_Records to process:_

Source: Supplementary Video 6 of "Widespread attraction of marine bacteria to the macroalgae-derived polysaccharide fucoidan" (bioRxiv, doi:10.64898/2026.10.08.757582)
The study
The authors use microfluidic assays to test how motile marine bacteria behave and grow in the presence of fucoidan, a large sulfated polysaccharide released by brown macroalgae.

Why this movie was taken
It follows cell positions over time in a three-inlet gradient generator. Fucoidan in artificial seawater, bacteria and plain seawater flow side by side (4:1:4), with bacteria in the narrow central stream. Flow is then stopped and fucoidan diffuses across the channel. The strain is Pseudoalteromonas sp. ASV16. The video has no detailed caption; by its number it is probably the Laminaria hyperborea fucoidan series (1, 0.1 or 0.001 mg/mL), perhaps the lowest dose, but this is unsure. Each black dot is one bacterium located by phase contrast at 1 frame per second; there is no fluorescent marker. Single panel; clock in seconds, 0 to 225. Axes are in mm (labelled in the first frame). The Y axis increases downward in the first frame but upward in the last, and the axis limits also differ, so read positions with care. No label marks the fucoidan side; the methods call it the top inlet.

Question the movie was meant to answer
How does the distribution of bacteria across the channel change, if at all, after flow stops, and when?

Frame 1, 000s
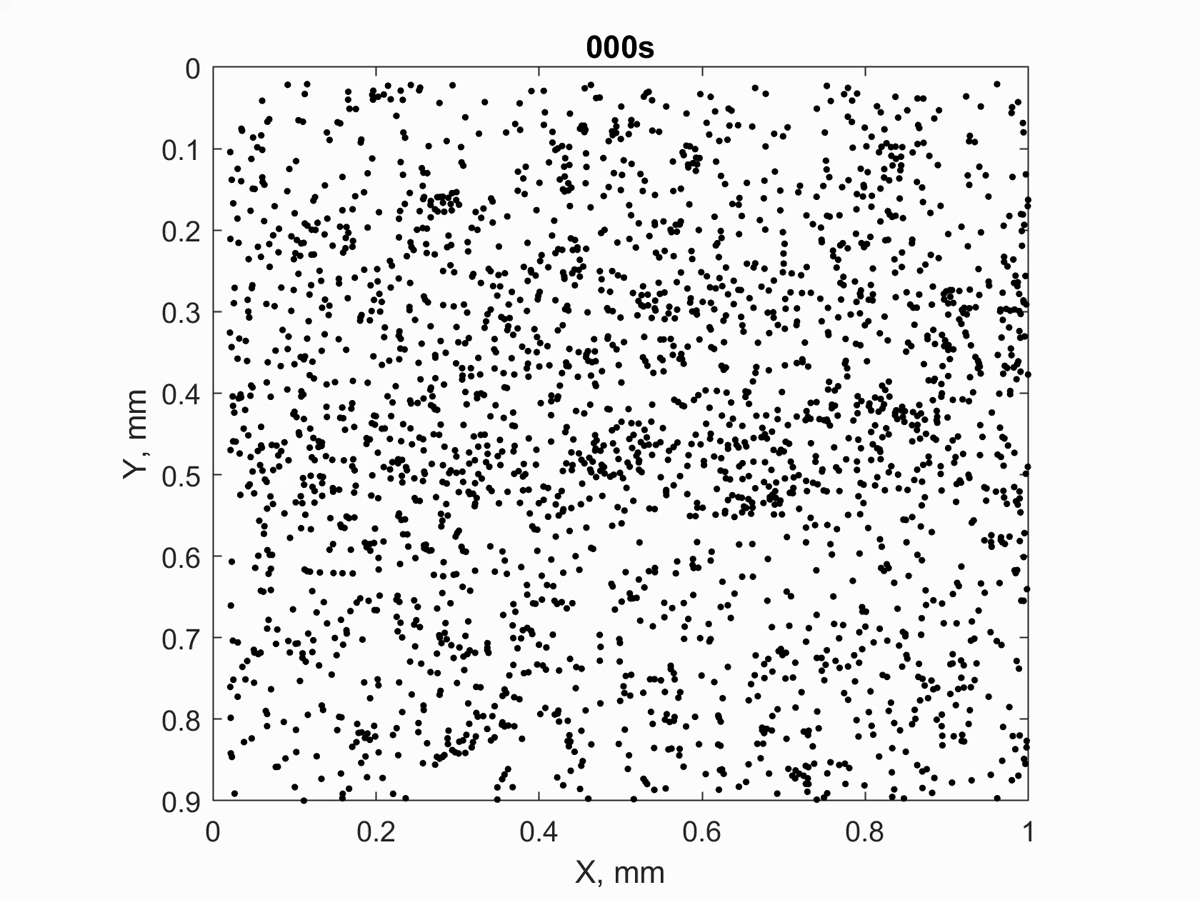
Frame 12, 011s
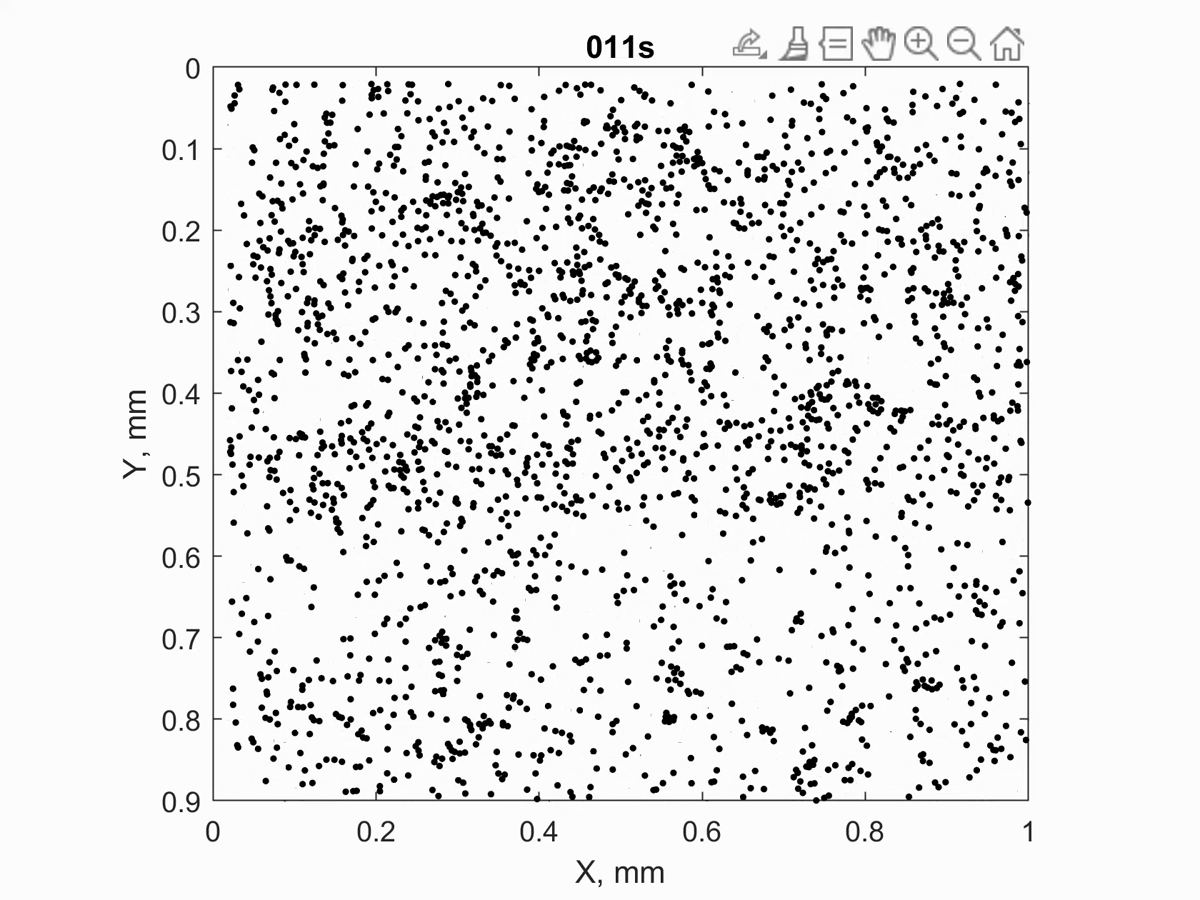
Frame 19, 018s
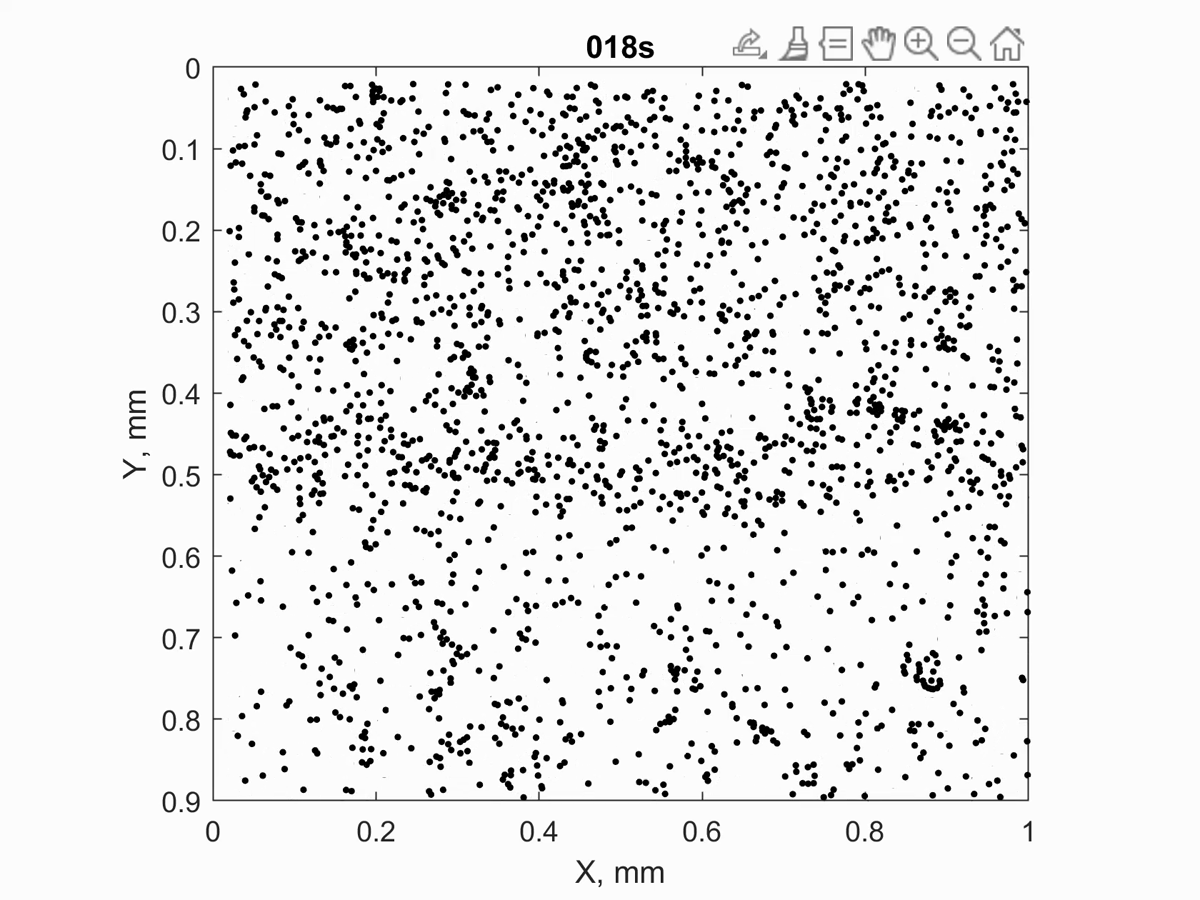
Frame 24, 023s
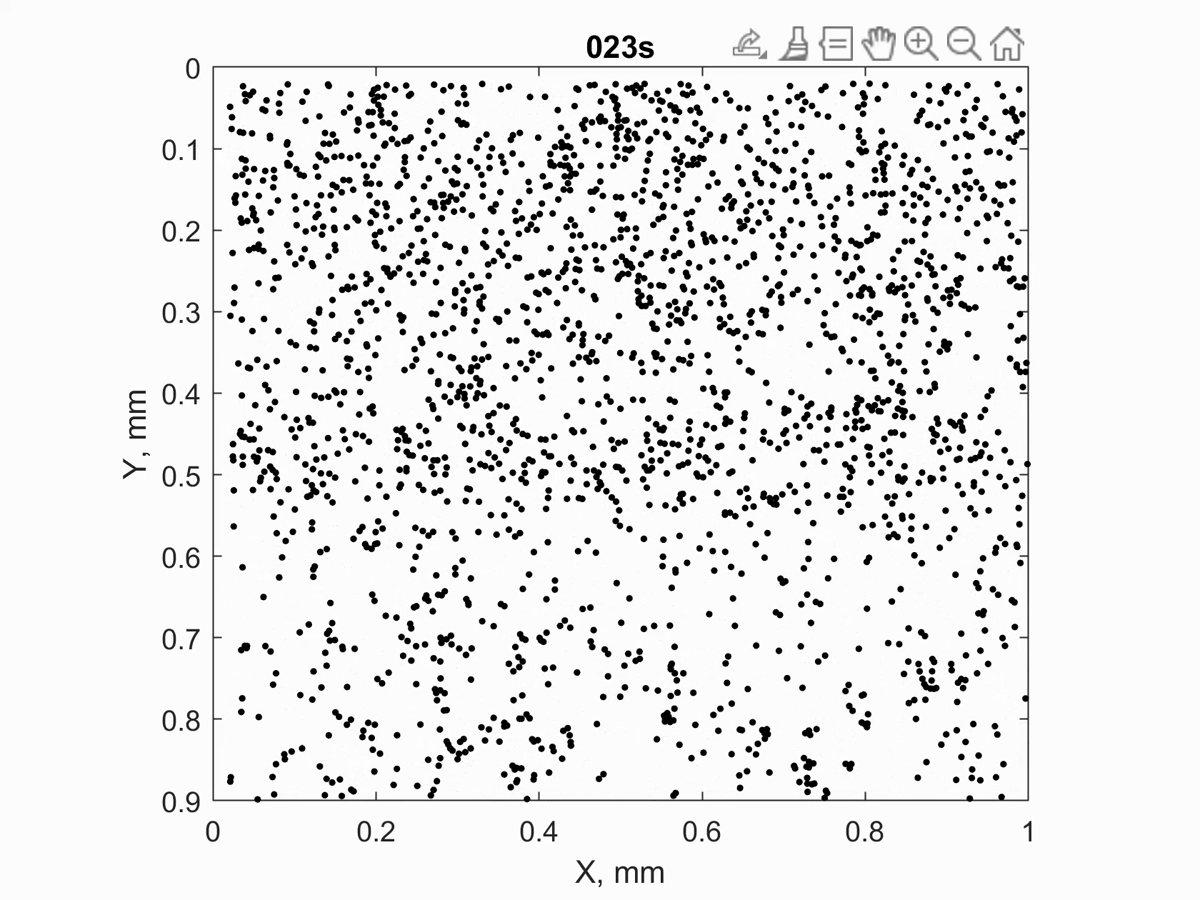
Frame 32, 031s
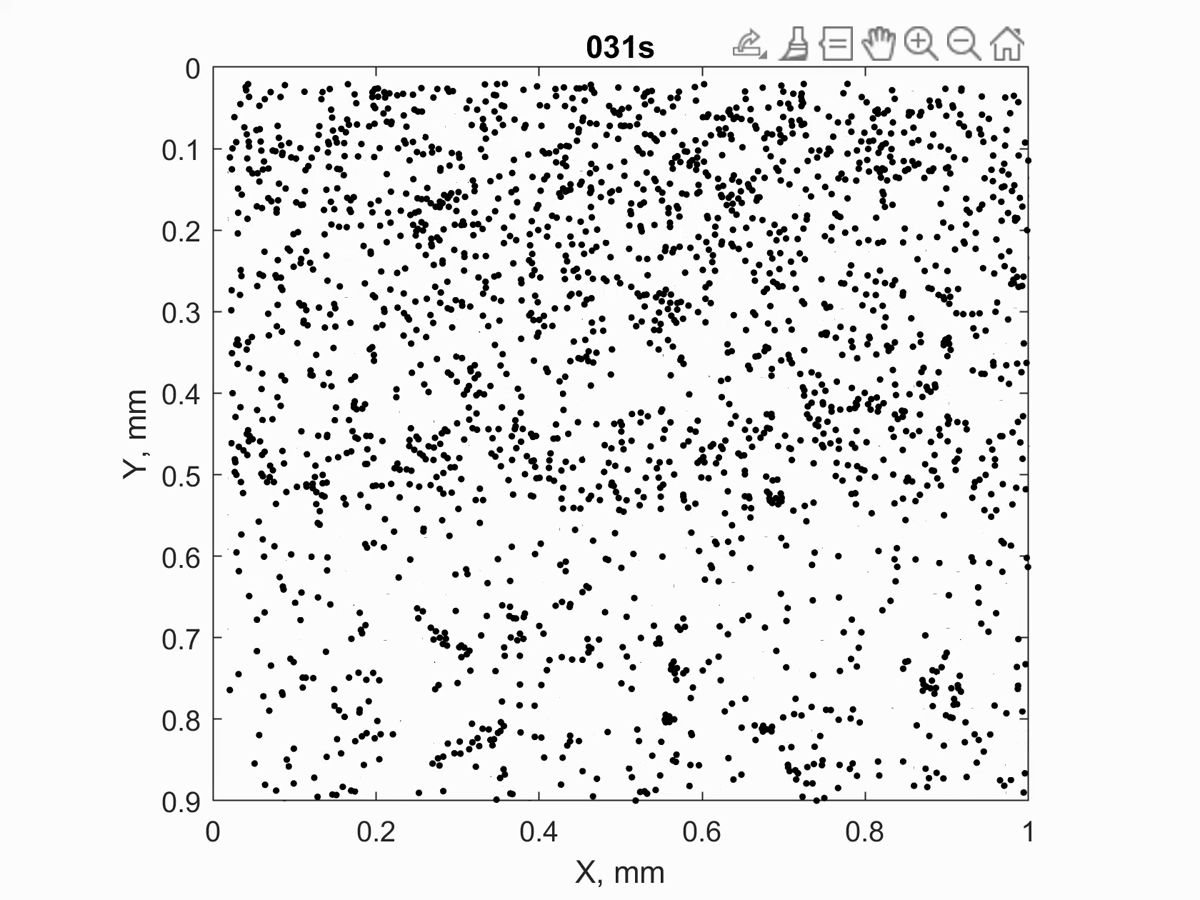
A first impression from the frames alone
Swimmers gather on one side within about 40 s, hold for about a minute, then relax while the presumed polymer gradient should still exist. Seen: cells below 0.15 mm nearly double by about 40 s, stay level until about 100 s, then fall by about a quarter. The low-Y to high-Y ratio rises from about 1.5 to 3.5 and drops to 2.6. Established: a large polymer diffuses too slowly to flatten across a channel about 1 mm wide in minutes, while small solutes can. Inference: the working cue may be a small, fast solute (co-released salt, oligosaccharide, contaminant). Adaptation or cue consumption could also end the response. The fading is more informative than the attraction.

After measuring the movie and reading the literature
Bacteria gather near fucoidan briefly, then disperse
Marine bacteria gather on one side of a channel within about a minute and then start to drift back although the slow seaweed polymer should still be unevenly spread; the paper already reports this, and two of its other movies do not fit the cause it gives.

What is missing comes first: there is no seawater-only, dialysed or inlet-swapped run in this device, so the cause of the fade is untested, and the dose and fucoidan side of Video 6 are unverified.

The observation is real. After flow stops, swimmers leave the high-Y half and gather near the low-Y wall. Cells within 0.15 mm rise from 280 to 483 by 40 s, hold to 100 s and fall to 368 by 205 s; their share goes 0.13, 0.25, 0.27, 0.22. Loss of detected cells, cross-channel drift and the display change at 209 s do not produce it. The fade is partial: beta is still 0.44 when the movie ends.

--

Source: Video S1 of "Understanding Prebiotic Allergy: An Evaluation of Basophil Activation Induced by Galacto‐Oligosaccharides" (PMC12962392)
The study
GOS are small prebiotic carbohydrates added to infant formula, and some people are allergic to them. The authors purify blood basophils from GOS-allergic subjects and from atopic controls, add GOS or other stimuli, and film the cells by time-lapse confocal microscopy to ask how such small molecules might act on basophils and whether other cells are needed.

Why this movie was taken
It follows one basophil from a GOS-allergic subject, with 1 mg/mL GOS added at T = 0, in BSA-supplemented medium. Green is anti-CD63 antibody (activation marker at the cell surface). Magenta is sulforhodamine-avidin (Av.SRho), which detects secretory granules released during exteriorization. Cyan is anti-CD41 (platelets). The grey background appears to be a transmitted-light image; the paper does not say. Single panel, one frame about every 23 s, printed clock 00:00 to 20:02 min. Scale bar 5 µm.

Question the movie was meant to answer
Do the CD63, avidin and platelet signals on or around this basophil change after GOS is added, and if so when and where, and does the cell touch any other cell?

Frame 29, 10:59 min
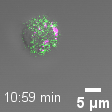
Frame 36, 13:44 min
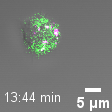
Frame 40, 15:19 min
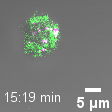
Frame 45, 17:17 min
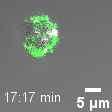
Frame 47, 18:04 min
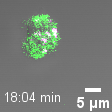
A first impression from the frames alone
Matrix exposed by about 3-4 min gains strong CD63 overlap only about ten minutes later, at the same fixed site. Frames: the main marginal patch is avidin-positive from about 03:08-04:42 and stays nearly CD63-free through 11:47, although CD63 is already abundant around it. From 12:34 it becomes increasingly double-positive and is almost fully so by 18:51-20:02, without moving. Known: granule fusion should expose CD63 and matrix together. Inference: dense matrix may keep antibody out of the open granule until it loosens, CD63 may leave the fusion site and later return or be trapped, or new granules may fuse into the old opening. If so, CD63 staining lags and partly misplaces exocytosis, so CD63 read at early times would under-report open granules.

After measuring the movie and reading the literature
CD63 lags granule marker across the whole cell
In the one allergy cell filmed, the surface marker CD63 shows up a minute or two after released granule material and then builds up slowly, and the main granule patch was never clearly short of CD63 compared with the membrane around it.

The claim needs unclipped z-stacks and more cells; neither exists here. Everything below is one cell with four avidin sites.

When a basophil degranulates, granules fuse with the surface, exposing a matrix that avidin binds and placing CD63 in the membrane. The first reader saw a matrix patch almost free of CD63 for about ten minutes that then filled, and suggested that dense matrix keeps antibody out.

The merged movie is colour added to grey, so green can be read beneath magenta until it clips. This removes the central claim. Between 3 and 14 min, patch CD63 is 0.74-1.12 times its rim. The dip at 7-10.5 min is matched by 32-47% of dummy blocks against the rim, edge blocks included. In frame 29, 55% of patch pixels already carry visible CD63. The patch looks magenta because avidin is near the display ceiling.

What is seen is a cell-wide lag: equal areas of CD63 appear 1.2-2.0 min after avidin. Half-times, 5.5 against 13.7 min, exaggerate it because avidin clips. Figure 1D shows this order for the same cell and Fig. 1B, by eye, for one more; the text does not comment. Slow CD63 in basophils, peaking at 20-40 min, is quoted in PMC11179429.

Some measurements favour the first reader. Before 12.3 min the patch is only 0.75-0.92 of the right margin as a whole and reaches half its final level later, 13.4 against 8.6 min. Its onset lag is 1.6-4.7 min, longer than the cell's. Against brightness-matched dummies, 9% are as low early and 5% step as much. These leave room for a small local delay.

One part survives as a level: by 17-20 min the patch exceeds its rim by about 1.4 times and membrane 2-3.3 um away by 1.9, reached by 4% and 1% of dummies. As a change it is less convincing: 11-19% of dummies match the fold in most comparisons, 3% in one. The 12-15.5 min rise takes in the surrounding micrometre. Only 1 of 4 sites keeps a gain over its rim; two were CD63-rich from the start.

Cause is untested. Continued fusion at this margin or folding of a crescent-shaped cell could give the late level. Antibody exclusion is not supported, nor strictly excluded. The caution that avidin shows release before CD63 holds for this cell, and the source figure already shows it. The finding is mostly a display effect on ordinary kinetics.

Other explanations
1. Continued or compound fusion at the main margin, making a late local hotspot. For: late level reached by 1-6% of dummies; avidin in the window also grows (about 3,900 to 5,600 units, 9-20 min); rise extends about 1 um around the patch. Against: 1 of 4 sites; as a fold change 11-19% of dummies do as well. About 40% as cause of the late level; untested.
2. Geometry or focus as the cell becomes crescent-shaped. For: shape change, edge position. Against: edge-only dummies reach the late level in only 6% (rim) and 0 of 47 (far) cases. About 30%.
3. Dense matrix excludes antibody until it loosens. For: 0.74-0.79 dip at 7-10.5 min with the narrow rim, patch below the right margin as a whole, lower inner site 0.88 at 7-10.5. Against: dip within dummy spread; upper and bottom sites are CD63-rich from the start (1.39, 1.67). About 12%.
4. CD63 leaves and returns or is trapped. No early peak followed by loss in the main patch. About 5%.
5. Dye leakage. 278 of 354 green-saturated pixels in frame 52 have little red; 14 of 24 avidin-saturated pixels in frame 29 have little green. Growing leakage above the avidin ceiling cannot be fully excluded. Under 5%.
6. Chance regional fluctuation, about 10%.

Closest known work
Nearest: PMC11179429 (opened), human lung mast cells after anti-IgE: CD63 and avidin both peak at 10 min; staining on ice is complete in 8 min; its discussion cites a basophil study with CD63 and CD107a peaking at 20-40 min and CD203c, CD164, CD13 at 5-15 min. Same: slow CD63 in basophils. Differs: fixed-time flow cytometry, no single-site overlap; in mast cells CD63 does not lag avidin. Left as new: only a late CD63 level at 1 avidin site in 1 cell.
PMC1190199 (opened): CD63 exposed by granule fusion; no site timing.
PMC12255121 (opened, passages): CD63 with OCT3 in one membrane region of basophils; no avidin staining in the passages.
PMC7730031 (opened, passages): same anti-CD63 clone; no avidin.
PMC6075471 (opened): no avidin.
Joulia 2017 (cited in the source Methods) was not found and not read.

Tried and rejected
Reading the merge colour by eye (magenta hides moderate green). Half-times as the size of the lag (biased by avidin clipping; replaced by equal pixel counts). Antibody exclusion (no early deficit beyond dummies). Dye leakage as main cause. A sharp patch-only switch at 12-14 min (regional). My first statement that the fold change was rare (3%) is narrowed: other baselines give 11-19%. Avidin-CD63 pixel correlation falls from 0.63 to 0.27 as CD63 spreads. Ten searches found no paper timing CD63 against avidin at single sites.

_Exercise prompt:_ An exact copy is needed of the stretch above that opens with the line containing "Source: Supplementary Video" and closes with the line containing "Frame 32, 031s"; the pictures are not part of it.

_Answer section:_
Source: Supplementary Video 6 of "Widespread attraction of marine bacteria to the macroalgae-derived polysaccharide fucoidan" (bioRxiv, doi:10.64898/2026.10.08.757582)
The study
The authors use microfluidic assays to test how motile marine bacteria behave and grow in the presence of fucoidan, a large sulfated polysaccharide released by brown macroalgae.

Why this movie was taken
It follows cell positions over time in a three-inlet gradient generator. Fucoidan in artificial seawater, bacteria and plain seawater flow side by side (4:1:4), with bacteria in the narrow central stream. Flow is then stopped and fucoidan diffuses across the channel. The strain is Pseudoalteromonas sp. ASV16. The video has no detailed caption; by its number it is probably the Laminaria hyperborea fucoidan series (1, 0.1 or 0.001 mg/mL), perhaps the lowest dose, but this is unsure. Each black dot is one bacterium located by phase contrast at 1 frame per second; there is no fluorescent marker. Single panel; clock in seconds, 0 to 225. Axes are in mm (labelled in the first frame). The Y axis increases downward in the first frame but upward in the last, and the axis limits also differ, so read positions with care. No label marks the fucoidan side; the methods call it the top inlet.

Question the movie was meant to answer
How does the distribution of bacteria across the channel change, if at all, after flow stops, and when?

Frame 1, 000s
Frame 12, 011s
Frame 19, 018s
Frame 24, 023s
Frame 32, 031s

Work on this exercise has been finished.